There is natural selection, and there is this:
I learned that only 1 to 2% of men who offer to donate to sperm banks are accepted as donors, and of those that are accepted, some donors are much popular among the donees than others.
Women who use sperm banks are looking to make a perfect baby: Handsome and brilliant. Talented and charming. Loving and kind. A match one might only dream of finding in the flesh.
“Donee,” apparently, is not some twentieth-century portmanteau construction intended to be the obvious opposite number to “donor”: Merriam-Webster traces it back to 1523.
“Many women see this as another way to give their child a head start in life,” says Lori Andrews, a professor at Chicago-Kent College of Law who has studied the sperm bank industry, of the high stakes of sperm selection.
And increasingly, say the banks, women want proof of perfection before buying a dream donor’s sperm. They ask for SAT scores and personality test results.

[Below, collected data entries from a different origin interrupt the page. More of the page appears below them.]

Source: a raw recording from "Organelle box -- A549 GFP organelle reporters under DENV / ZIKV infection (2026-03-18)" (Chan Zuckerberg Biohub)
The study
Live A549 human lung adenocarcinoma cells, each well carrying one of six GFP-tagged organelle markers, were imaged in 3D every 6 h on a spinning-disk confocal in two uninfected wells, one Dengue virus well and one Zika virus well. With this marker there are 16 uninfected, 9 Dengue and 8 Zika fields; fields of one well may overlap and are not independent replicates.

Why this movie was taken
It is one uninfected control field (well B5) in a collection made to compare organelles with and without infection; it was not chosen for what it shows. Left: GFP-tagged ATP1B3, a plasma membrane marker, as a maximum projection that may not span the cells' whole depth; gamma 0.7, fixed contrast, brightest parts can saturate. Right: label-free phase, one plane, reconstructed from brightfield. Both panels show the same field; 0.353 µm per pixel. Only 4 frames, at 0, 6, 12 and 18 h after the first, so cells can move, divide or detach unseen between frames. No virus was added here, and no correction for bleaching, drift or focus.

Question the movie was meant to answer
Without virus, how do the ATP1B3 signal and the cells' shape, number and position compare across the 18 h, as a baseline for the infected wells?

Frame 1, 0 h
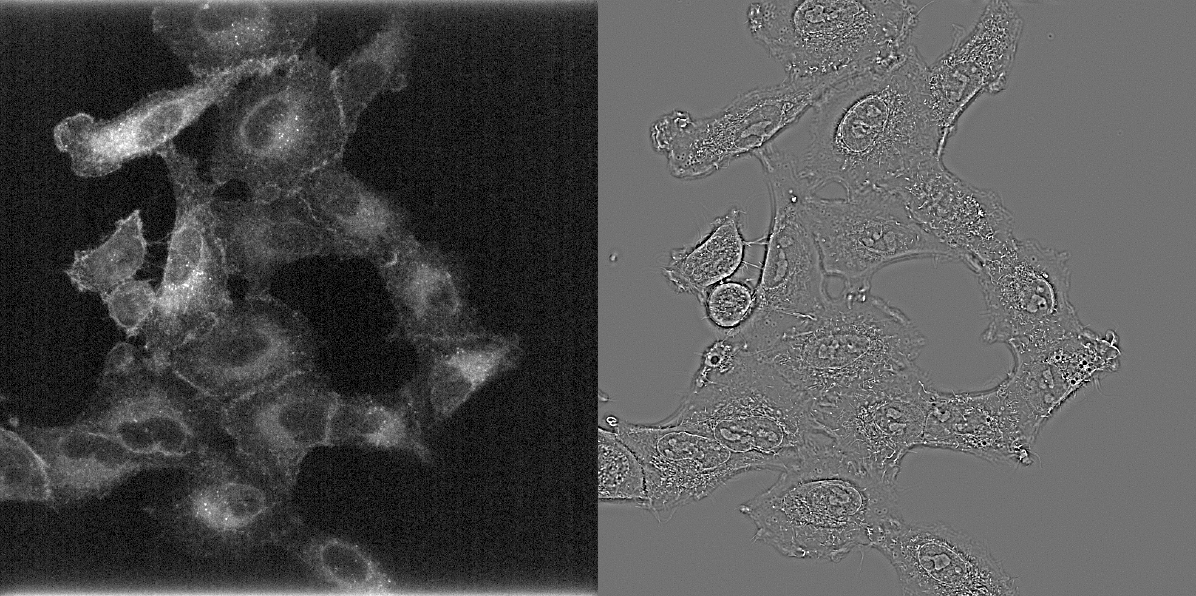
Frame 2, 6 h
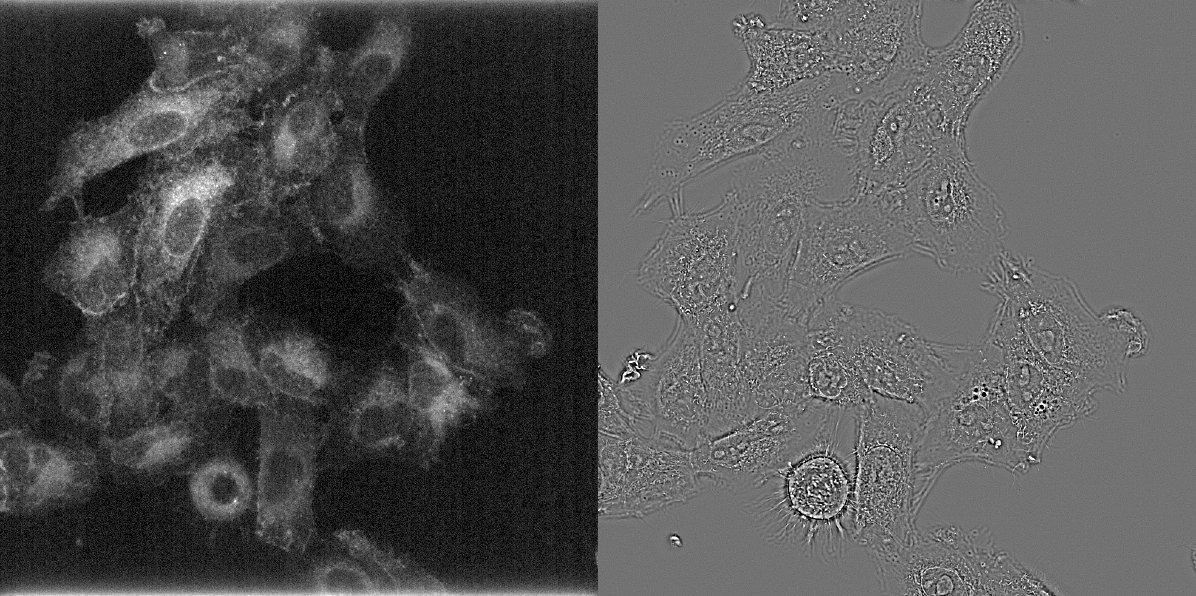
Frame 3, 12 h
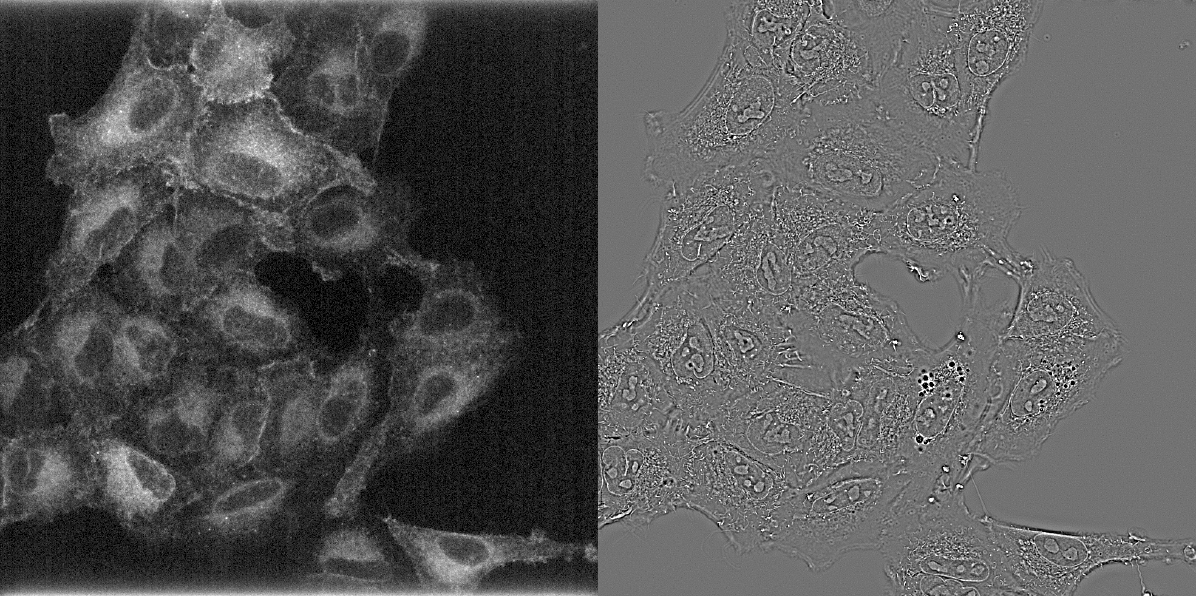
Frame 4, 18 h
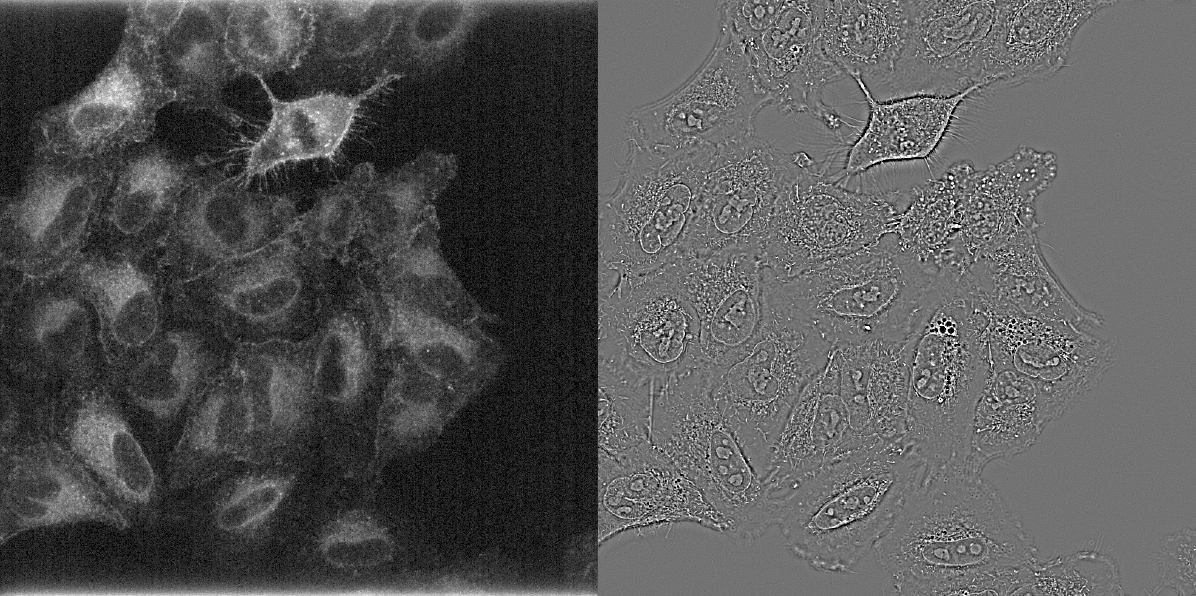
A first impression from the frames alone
A probable metaphase cell stays angular and tethered, with ATP1B3 puncta gathered on both sides of the dark bar. Seen: the most strongly labelled cell at 18 h is polygonal, with long corner tethers and many fine fibres. It has a dark central bar, bright puncta clustered on both sides of it, and no clear interphase nucleus in phase. Established: chromosomes and spindle exclude most endomembranes, endosomes and Golgi fragments can gather near spindle poles, and mitotic cells usually round up. Inference: the cell is in mitosis with rounding limited by remaining adhesion, and part of its internal ATP1B3 pool is partitioned toward the two poles. The 6 h round cell showed a thick ring without such clear two-sided clusters, so internal ATP1B3 may be arranged differently by stage or shape.

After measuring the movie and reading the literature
Lung cell probably dividing while still angular
One uninfected lung cancer cell appears to be lining up its chromosomes for division while still angular and tethered, and its tagged membrane protein is brighter around the chromosomes, but a fair test did not show it gathered specifically toward two poles.

The tests that this claim most needs, a z-stack plus DNA, spindle and endosome markers and minute-scale imaging, cannot be run on these files. The one fair test that could be run went against the 'two poles' part.

Most cells round up to divide, leaving retraction fibres, and keep internal membranes off their chromosomes (established). In 1 of 1 target cell, at 18 h, the body is angular, tethered and fringed with fibres in GFP and phase. Its aspect ratio is 1.78, against 1.05 and 1.16 for two round cells. A dark bar of 15.1 x 6.1 um crosses it. Phase shows no nuclear outline, and coarse texture in the bar. I infer late prometaphase or metaphase, about 88% likely. A second dark patch in the cell is a caution.

ATP1B3 is bright on both flanks, peaking 5.6 and 7.1 um from the bar, and the near-bar excess survives matching for distance to the cell edge (0.43 against 0.32). But it is nearly as bright beyond the bar's ends: side/end is 1.11, against 0.92-1.09 in 5 comparison cells. My earlier 1.52 came from a strip that left the cell. Puncta are not clearly clustered once the empty bar is excluded (13 of 17, p = 0.056), and there is no single polar focus. Flanks are more balanced than around 12 interphase nuclei (0.82 against 0.12-0.67), but comparison cells are equally balanced (0.83-0.88). The simplest account is a bright surround divided visually by an elongated plate.

The GFP image is a maximum projection: surface folds and thickness could add to the bright surround, and it hides whether the bar runs through the cell's depth. Averaging does not explain it, saturation is negligible, and 6 h sampling means that a cell partway through normal rounding would look the same. So restraint by adhesion is untested. The 6 h round cell may be an end-on plate or an earlier stage; one cell of each kind decides nothing.

Angular mitotic-looking cells occur in 2 of 5 other movies, one uninfected and one from the Dengue well, so the shape is not unique.

The record reports none of this and has no paper. Incomplete metaphase rounding with the spindle along the long axis is published (PMC12193269); here the bar normal lies within 8 degrees of that axis. Polar recycling endosomes are also published. Only the ATP1B3 label in A549 is unreported in my one search. This is an ordinary mitotic cell, useful as a baseline note.

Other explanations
1. Normal cell partway through rounding, with no special adhesion limit: fits equally or better, as fibres and tethers are what edge retraction leaves; about 55%, and shares the mitotic reading.
2. Contracting interphase cell with a narrow nucleus: partly detached cells also round with retraction fibres (PMC10165398, abstract). Against: bar of 71 um2 without nuclear outline or nucleoli. About 10%.
3. Bright surround due to thickness or surface folds in the projection. For: compact cell, no z-stack. Against: near/far excess survives edge-distance matching, though edge distance is only a proxy for thickness. About 30% as the main cause.
4. 'Two-sided' appearance created by an elongated dark bar in an evenly bright surround. For: side/end 1.11 and puncta p = 0.056 once the bar is excluded. About 65%, as the account of the two-sidedness.
5. Viewing angle as the reason why the 6 h round cell differs: an end-on plate or prometaphase gives a dark disc in a ring. One cell of each; cannot be decided.
6. Saturation or display artefact: under 2%.

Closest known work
Nearest for shape: PMC12193269 (passages opened). Some cells fail to round fully, keep a metaphase aspect ratio above 1.2, and their spindles follow the long axis. Same: aspect ratio 1.78 and 8 degrees here. Differs: FAK-null, HeLa and NIH/3T3 cells, with time-lapse.
Nearest for membrane: PMC4756281 (passages opened), a review: recycling endosomes concentrate around the two poles. Differs: Rab markers, and polar clustering is not established here.
PMC6163544 (passages opened): RAB5 vesicles cluster at poles in prophase and populate the spindle in metaphase, in U2OS.
PMC9106588 (passages opened): focal adhesion disassembly is needed for rounding and retraction fibres; mechanism untested here.
Not opened, abstracts or openings only: PMC10104879, PMC10165398, PMC3924242, PMC2198941.
PMC3763371 (opened): the searched words gave no match.
One search for ATP1B3 in mitosis found no report of its mitotic localisation. Left as new: only the label in this cell line.

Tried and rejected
- Automatic segmentation spilled out of several interphase nuclei; those values were replaced by hand-placed ellipses.
- The side/end ratio of 1.52 was withdrawn: one end strip left the cell. In-cell pixels only gave 1.11.
- Puncta clustering was significant only while the empty bar stayed in the null.
- A single polar focus along the bar was sought and not found.
- In the comparison cells, too few pixels lay far from the dark centre for edge-matched testing except in DENV_8 (0.46/0.42, 0.42/0.35, 0.38/0.33 near/far) and one bin of uninfected2_1 18 h (0.265/0.257). Their stage is judged by eye, and that of uninfected2_1 12 h is doubtful.
- The cell could not be traced from 12 h across the gap.
- Not possible here: z-stack, DNA, tubulin, Rab11 or Golgi markers, short-interval imaging.

Actual men meeting their standards, one assumes, are few and far between. And according to legend, women spurn them anyway: better someone who can sweep you off your feet than someone who’ll happily sweep out the garage.
Furthermore, I’m not entirely sure the selection criteria exercised by the banks will be optimal. In 2011, Cryos International, a major worldwide sperm bank, began rejecting redheads as donors, claiming a surfeit thereof.